= Association of Colleges and Secondary Schools for Negroes =

Defunct accreditation association

The Association of Colleges and Secondary Schools for Negroes (ACSSN) was an organization for colleges and schools in the United States serving African American students. It was established in 1934 in Atlanta, Georgia and worked to improve schools for African Americans in Southern states. The region's Southern Association of Colleges and Schools (SACS) accrediting body barred schools for African Americans. ACSSN was preceded by the Association of Colleges for Negro Youth. It sponsored the Secondary School Study that was funded by the General Education Board.

==History==
ACNY was founded at Knoxville College in 1913. In 1916 the fourth annual meeting was held at Knoxville College. Edwin Chalmers Silsby was the group's president. Physical education, measures to control drinking smoking, and card playing, and religious education were among the subjects addressed. Compulsory attendance at special religious events was supported. Textbook recommendations were made and a committee on membership and accreditation established. The eighth annual meeting in 1921 was held at Fisk University in Nashville, Tennessee. In February 1926 it held a meeting at Bishop College and Wiley University in Marshall, Texas.

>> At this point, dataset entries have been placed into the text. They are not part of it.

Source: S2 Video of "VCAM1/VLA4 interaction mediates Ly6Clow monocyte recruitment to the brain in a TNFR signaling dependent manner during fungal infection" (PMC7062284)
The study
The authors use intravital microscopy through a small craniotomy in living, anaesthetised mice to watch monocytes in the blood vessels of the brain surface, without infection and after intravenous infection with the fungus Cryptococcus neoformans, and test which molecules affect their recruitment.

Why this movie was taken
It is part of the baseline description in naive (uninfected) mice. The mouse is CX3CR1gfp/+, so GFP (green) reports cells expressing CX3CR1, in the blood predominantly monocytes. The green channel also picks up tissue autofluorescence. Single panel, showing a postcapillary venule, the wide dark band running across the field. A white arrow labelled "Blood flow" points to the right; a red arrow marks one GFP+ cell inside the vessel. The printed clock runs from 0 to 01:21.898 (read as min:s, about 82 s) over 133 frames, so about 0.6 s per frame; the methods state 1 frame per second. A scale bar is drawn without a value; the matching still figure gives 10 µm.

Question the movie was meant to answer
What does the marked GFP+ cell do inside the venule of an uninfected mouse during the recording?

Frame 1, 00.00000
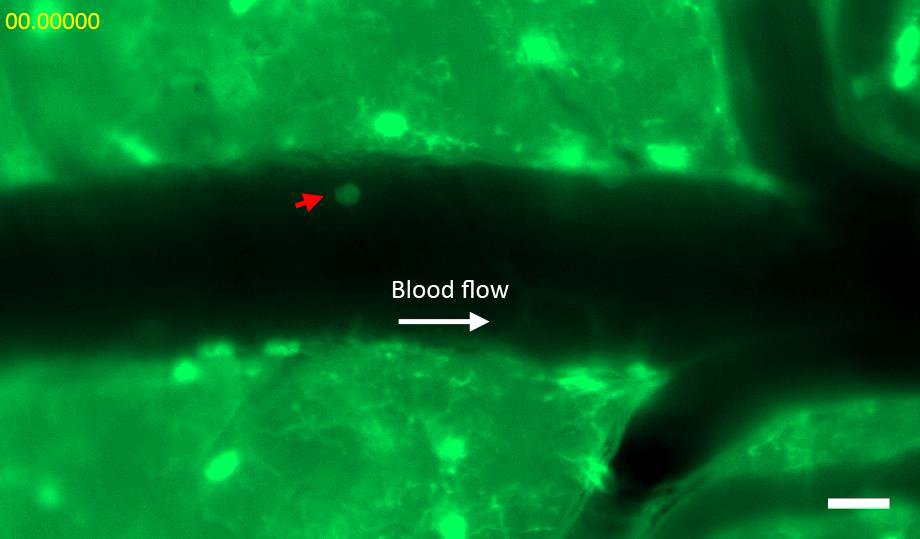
A postcapillary venule drains blood across the brain surface, and its endothelium is where circulating leukocytes usually meet the vessel wall. Because the mouse carries GFP at the CX3CR1 locus, the reporter marks monocytes in the blood. It also marks resident cells outside: the bright bodies with fine branching processes in the tissue are probably microglia, and those along the wall may be perivascular or meningeal macrophages. The diffuse tissue signal includes autofluorescence, while the unlabelled blood leaves the lumen dark.

In other vascular beds, selectins and their ligands let leukocytes tether and roll; integrins then support firm arrest or crawling, and patrolling monocytes survey resting endothelium. Without infection, there is no fungal stimulus for recruitment, so the recording asks what baseline contact looks like.

At the start, one round, dimly GFP-positive cell, presumably a monocyte, lies inside the lumen close to one wall, with no visible protrusion or flattening. Its compact outline, rather than a streak along the flow, suggests that it is moving much more slowly than free-flowing blood, probably through endothelial contact. A single frame cannot separate rolling, crawling and arrest; its displacement relative to the fixed tissue cells will.

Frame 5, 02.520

The Southern Association of Colleges and Schools established a committee to inspect "Negro" schools in 1930. It published a list of approved schools for "Negro Youth" in 1934. In 1934 ACNY was reorganized and renamed.

The group arranged the Secondary School Study for Negroes was conducted was conducted from 1940 to 1947 at sixteen high schools in 11 states.

In 1948 ACSSN established a committee pursuing membership on the Southern Association of Colleges and Schools. In 1957 schools for African Americans began to be accepted. After passage of the Civil Rights Act of 1964 and school integration and integration of the accrediting body for schools in the South it disbanded.

Bias in accreditation decisions regarding HBCUs by the integrated organization and negative funding implications have been reported.

Leland Stanford Cozart, president emeritus of Barber-Scotia College, wrote A History Of The Association Of Colleges And Secondary Schools 1934-1965. It was published in 1967. Rufus E. Clement wrote the Foreword.

==Membership==
Delegates at the 1916 annual conference came from Atlanta University, Howard University, Knoxville College, Morehouse College, Shaw University, Talladega College, Virginia Union University, Wilberforce University, Virginia Union University, and Fisk University.

Member schools included William Grant High School.